Elevated catalase activity during early morning in retinal pigment epithelium (RPE) of wild-type (WT) mice, but not microtubule-associated protein 1 light chain 3B knockout (Lc3b−/−) mice. A: catalase activity measured from RPE/choroid lysates made at different times relative to light onset (7 AM). Average catalase activity is expressed relative to milligrams of protein. Eight data sets from 3 mice of each genotype were averaged. Error bars denote SE. *P < 0.02, **P < 0.0006, ***P < 0.0001 (Student’s t test). Values were not significantly different across time points for Lc3b−/− mice (1-way ANOVA). Differences in catalase activities between WT and Lc3b−/− were statistically significant (P < 0.009; 2-way ANOVA), but at 3 PM, WT and Lc3b−/− catalase activity differences did not reach statistical significance (P < 0.1; Student’s t test). B: RPE/choroid lysates from WT and Lc3b−/− mice made at the indicated times of day were immunoblotted with antibodies to catalase and cyclophilin A (cycl. A, as a loading control). C: relative intensities (means ± SE) of catalase vs. cyclophilin A in immunolabeled bands from Western blots of RPE/choroid lysates made at different times of day. D: average citrate synthase activity in WT and Lc3b−/− lysates of posterior eyecup after removal of neural retina (RPE/choroid). Error bars denote SE. Values were not significantly different (2-way ANOVA). E: catalase activity (means ± SE) in lysates of RPE/choroid explants incubated with Ringer solution or with added bovine outer segments and 5 mM glucose (OS + glucose) or 0.5 mM H2O2. Catalase activity was increased by 55% in WT after H2O2 treatment compared with Ringer solution control (P < 0.05; Student’s t test).
DISCUSSION
RPE peroxisomes are enriched in β-oxidation genes.
Peroxisomal β-oxidation preferentially breaks down very long chain fatty acids that are abundant in OS membranes.

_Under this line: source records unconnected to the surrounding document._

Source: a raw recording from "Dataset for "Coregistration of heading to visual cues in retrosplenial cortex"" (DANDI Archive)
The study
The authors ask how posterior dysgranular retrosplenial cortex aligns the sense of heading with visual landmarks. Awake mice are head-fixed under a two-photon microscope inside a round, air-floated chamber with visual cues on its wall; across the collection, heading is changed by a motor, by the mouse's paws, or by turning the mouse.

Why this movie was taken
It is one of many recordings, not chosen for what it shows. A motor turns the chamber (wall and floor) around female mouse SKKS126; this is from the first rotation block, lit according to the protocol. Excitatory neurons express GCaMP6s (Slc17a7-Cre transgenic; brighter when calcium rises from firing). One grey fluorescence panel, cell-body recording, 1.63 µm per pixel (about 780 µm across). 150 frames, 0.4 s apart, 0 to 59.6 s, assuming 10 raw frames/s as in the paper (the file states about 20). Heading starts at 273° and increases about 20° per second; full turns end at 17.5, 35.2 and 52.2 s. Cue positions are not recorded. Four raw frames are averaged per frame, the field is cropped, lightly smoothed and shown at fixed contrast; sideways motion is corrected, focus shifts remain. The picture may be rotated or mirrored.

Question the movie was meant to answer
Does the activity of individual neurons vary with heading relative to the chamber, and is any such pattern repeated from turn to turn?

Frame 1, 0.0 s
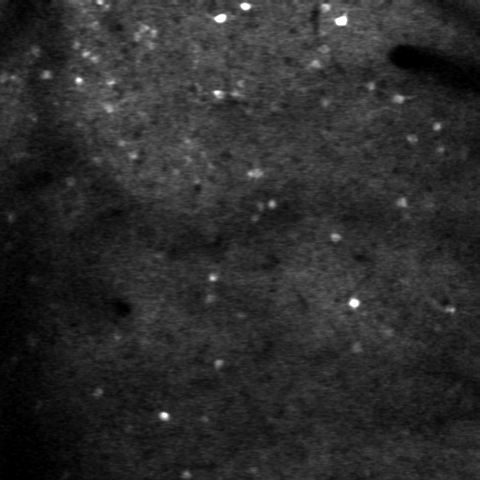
This is a patch of dysgranular retrosplenial cortex in an awake mouse, where excitatory neurons sit in a felt of axons and dendrites fed by blood vessels. From other work, this area receives visual cortical input and head-direction signals from the anterior thalamus and postsubiculum, so its neurons can tie landmarks to the sense of heading. Here the head is fixed while the wall and floor turn, so the vestibular organs should report no head rotation; any heading pattern would have to come from visual landmarks, or from the floor moving under the paws and the mouse's own movements. Spikes let calcium in and GCaMP6s brightens, but the signal takes a second or so to fade, which at 20° per second smears and delays tuning by tens of degrees.

At 273°, a few dozen scattered cell bodies stand out, a handful very strongly, above a diffuse neuropil glow; most neurons are probably too quiet to separate from it. The thick unlabelled channel that ends bluntly is probably a blood vessel, and the broad dim zones may be shadows of vessels above. One frame cannot distinguish cells firing now from cells with high resting calcium or much indicator; cells that dim and brighten again at matching headings over successive turns would be the informative ones.

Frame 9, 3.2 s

The chain-shortened FAs can then be utilized by mitochondria for further rounds of β-oxidation. In this study, we show that genes encoding key enzymes of fatty acid β-oxidation within peroxisomes, such as Acox1, as well as the peroxisomal antioxidant catalase, are highly expressed in mouse RPE relative to other eye tissues. Peroxisome β-oxidation genes are most highly expressed in liver, consistent with the liver’s principal role in fatty acid metabolism and regulation of systemic fatty acid availability (51, 57). Peroxisomes in the liver, unlike adipocytes, brain, and intestinal mucosa, are large and contain a matrix enriched in luminal enzymes, including catalase (51). β-Oxidation pathways of the liver play multifaceted roles in fatty acid metabolism, including the breakdown of dicarboxylic acids and dietary pristanoyl-CoA. Single rounds of β-oxidation in liver are also critical for synthesis of bile acids from cholesterol and DHA from essential fatty acids (6, 72). Previous studies have shown that RPE, like the liver, is ketogenic, with the ability to catabolize FAs derived from phagocytosed photoreceptor OS membranes through mitochondrial β-oxidation pathways that produce acetyl-CoA and the secreted ketone metabolite β-hydroxybutyrate (1, 65). Peroxisomes of the RPE are found adjacent to mitochondria, and their proximity supports their coordination of metabolic pathways. In addition to metabolic coordination, mitochondria and peroxisomes overlap in redox sensing and ROS/RNS signaling and regulation. Mitochondria and peroxisomes both produce significant amounts of ROS through their different metabolic pathways. Each round of β-oxidation in peroxisomes produces H2O2. We show that the antioxidant catalase, the primary enzyme responsible for the removal of H2O2, is enriched in peroxisomes within RPE, relative to most other retinal cells. Peroxisomal antioxidant activity plays a key role in redox homeostasis, and disrupted catalase activity has serious consequences for mitochondrial health (47, 71, 75).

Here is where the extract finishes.